La nomination de Barthélemy foudroya les trois directeurs qui marchaient ensemble, bien qu'au fond ils ne s'aimassent pas ; mais un même intérêt les réunissait, et eux qui avaient cru gagner une victoire en éloignant Letourneur, la virent se changer en défaite par la venue de Barthélemy. Car, quoi qu'on dise ou quoi qu'on imprime, il est certain que le départ de Letourneur ne fut pas l'effet du hasard ; on prit cet homme par l'avarice, qu'il poussait à un degré tel, que l'on pouvait faire sur lui les contes les plus absurdes sans paraitre s'éloigner de la vérité. Entre autres, j'ai entendu répéter celui-ci.
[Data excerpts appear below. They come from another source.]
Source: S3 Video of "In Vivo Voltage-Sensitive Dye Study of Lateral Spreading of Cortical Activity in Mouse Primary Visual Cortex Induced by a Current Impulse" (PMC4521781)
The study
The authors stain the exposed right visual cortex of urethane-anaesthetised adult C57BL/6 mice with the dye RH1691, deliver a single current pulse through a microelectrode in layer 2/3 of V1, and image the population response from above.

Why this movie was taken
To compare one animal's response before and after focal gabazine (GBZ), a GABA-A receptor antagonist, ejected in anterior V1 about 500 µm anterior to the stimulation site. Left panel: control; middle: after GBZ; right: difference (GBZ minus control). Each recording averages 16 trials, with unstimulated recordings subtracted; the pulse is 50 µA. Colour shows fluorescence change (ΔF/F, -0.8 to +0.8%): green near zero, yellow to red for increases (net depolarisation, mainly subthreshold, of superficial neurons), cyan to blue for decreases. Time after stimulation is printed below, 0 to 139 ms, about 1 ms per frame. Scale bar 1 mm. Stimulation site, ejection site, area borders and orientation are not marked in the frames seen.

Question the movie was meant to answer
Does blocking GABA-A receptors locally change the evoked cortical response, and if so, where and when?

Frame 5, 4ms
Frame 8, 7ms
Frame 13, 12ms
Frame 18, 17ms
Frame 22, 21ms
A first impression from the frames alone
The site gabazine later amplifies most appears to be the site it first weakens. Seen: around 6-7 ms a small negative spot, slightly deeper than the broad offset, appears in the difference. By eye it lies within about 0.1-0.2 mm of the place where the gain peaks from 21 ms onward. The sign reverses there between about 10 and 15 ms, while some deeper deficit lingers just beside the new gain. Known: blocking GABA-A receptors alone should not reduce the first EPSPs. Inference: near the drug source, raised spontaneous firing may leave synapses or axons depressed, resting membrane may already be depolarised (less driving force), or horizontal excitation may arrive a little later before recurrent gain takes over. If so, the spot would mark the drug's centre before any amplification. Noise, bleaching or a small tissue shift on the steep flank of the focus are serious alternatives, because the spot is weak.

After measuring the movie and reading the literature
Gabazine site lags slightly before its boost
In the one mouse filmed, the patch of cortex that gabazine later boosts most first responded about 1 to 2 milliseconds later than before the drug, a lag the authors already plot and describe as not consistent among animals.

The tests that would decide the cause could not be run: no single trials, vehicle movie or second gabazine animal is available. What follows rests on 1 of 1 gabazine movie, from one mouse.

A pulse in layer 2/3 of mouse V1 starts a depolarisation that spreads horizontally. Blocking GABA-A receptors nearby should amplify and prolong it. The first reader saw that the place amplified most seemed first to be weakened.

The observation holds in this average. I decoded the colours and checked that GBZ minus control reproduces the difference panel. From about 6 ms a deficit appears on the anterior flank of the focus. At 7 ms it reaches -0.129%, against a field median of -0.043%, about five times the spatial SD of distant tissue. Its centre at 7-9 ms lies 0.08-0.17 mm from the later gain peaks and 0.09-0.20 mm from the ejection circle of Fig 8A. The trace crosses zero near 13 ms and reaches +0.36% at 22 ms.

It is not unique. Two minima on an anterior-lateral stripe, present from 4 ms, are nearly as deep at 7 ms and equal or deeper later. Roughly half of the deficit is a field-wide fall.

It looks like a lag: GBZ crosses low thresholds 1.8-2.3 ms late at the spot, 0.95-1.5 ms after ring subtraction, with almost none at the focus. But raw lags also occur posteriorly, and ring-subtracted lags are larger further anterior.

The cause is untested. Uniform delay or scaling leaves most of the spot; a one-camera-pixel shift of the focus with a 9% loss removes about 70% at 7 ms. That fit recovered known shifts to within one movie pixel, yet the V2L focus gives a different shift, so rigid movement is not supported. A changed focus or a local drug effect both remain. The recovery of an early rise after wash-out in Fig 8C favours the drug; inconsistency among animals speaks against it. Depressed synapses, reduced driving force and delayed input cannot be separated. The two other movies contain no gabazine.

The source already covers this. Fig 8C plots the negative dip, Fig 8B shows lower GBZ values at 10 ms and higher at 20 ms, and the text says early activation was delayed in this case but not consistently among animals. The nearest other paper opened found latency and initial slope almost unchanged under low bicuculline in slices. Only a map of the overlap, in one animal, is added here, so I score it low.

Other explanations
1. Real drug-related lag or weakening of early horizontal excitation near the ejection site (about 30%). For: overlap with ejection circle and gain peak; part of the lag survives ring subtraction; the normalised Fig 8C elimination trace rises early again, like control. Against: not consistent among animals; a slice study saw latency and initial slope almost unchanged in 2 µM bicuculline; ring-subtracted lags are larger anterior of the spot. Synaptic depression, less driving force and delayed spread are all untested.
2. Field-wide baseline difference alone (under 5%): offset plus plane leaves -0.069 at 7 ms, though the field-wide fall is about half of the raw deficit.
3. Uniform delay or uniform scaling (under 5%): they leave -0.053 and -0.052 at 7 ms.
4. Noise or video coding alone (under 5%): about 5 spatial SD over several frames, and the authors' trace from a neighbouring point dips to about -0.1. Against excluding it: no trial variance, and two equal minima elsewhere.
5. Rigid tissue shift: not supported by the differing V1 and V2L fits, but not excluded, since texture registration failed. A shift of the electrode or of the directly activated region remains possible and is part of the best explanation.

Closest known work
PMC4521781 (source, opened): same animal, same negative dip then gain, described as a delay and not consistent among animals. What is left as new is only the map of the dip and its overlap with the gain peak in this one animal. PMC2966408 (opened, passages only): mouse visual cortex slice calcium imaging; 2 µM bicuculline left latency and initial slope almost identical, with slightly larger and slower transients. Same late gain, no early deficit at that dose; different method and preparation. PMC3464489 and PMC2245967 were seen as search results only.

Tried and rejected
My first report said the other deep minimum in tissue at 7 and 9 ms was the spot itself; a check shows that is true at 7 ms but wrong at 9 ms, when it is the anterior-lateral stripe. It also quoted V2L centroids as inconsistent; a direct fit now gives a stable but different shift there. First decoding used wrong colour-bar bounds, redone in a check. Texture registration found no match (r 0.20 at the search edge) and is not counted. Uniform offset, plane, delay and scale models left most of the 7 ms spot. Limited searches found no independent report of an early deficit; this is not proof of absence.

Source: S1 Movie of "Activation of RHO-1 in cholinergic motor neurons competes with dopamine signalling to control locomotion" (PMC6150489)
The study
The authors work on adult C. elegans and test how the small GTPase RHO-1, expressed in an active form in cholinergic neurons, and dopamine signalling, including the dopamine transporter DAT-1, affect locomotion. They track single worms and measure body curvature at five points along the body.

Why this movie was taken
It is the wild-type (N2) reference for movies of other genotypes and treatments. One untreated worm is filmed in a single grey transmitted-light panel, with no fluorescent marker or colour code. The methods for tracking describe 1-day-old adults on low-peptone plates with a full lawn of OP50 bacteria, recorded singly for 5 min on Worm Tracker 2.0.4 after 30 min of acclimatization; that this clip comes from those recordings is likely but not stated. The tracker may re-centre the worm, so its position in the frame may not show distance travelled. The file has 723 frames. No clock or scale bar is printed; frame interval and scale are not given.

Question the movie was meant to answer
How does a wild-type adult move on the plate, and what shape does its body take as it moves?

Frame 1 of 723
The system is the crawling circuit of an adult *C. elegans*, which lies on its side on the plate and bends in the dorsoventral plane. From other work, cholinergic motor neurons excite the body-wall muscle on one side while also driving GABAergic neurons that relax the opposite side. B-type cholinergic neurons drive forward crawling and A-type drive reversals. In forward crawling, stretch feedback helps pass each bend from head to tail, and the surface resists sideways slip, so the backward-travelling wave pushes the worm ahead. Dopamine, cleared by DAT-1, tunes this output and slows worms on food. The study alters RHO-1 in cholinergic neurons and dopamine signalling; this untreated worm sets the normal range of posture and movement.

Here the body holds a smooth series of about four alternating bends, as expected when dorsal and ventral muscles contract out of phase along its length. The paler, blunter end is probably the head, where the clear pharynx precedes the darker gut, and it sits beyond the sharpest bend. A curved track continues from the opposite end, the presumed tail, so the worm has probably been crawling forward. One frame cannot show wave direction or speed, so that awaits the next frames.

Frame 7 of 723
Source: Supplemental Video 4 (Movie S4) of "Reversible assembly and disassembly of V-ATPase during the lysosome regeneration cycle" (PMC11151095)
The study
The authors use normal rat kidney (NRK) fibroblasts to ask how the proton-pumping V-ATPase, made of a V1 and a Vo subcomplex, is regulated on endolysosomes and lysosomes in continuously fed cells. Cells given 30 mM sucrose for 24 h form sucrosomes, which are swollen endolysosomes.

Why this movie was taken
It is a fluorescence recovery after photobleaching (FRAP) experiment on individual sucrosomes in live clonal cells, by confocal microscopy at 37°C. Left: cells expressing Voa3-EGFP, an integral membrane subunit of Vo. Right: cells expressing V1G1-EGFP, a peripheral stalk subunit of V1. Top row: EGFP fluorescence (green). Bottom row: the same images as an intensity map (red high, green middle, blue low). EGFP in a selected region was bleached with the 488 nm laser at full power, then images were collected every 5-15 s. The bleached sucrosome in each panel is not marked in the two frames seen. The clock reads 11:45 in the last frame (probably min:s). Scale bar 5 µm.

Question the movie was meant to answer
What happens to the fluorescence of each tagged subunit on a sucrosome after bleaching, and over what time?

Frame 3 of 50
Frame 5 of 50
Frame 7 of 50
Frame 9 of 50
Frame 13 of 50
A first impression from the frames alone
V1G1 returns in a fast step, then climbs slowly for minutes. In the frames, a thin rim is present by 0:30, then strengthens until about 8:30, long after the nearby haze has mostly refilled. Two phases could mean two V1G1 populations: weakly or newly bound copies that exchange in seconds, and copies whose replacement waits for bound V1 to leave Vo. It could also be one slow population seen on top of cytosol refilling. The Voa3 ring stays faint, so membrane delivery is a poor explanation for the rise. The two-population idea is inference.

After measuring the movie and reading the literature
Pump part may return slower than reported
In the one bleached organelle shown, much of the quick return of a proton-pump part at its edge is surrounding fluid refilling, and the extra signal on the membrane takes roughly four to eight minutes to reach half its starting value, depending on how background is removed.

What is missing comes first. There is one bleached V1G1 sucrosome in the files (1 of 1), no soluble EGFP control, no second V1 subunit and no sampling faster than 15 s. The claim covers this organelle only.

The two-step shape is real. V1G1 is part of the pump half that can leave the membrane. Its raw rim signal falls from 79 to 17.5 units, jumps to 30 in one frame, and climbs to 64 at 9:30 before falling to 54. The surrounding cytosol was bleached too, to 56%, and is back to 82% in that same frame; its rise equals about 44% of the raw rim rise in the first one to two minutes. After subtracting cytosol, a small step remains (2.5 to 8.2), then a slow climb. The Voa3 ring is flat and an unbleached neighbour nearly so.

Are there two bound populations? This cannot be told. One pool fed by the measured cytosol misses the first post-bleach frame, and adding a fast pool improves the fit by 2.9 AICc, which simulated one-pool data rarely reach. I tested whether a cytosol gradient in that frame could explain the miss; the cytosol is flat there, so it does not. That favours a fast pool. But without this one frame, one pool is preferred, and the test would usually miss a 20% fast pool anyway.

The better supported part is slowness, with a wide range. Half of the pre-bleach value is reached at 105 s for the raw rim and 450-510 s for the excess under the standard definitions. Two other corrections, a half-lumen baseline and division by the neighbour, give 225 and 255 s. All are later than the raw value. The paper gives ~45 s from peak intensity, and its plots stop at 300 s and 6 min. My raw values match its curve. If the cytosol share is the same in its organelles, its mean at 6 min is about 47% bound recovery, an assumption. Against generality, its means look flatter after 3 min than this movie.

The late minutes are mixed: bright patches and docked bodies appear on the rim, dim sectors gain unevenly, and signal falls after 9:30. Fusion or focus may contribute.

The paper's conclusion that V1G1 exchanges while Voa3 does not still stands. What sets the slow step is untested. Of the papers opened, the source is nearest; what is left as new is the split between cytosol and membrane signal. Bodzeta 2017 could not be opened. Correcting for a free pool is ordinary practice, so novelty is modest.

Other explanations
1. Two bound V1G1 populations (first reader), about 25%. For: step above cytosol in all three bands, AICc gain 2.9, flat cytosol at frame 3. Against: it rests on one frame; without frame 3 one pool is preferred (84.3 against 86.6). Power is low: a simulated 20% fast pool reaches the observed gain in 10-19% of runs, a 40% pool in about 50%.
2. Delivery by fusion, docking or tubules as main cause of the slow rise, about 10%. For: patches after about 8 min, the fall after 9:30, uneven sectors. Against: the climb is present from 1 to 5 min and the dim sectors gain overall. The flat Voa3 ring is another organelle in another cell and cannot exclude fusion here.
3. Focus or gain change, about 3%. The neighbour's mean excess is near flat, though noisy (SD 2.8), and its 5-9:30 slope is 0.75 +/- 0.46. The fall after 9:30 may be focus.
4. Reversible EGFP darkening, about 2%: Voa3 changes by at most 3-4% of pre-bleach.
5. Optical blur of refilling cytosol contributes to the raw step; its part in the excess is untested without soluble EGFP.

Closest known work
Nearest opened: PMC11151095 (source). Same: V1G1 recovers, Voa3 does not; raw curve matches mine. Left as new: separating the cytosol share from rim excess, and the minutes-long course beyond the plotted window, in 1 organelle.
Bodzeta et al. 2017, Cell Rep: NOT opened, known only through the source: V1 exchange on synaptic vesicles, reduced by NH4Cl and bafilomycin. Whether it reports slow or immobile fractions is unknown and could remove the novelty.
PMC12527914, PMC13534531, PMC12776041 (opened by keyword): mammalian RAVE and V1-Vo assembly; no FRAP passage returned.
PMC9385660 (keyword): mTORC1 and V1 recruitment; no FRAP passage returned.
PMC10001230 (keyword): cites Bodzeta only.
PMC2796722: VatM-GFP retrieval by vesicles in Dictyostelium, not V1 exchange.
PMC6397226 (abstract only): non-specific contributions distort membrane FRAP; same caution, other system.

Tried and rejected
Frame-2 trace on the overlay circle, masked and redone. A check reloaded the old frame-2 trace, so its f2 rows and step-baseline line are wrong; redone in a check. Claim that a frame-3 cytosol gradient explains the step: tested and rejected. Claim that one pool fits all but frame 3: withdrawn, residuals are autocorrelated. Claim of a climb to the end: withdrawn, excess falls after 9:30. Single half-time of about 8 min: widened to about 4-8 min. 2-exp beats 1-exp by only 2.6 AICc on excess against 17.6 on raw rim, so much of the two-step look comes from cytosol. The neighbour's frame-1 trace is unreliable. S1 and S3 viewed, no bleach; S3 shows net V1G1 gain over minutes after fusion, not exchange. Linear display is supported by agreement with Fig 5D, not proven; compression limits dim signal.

Letourneur était arrivé au Luxembourg sur une charrette qui portait son mobilier particulier. Là il veillait sur la cuisine de Barras, et avait fini par contracter une amitié étroite avec le chef de son collègue, ce qui lui permettait de s'approvisionner d'une foule de débris de table qui servaient a la sienne, où parfois il apportait par mégarde un plat détourné de celle si somptueuse de Barras. On m'a dit que, dans sn petite ville, un personnage, digne de lui par ses manières harpagonnes, reçut sa visite un certain soir. Une lampe à petite mèche éclairait la chambre ; le maitre du logis dit à Letourneur : La lumière est inutile, puisque nous n'avons qu’à parler. Sur ce, il souffla le pâle lumignon, et les voilà dans une obscurité profonde, discutant des thèses d’une savante économie. L'heure de la retraite sonne, la lampe est rallumée, et laisse voir Letourneur occupé à revêtir sa culotte. Quoi ! vous l'aviez quittée !Nous étions sans lumière ; et en se remuant on use tant ce qu'on porte, que j'ai cru pouvoir épargner celle-là. Il n'y a pas dix ans que je l'ai achetée presque neuve ; aussi je me flatte qu'elle ira loin.

Lorsqu'on narra devant moi cette anecdote, je dis au conteur : Elle est renouvelée des Grecs.

Et n'en est pas moins exacte. Les avares, non mieux que nos gens de lettres, n'inventent plus.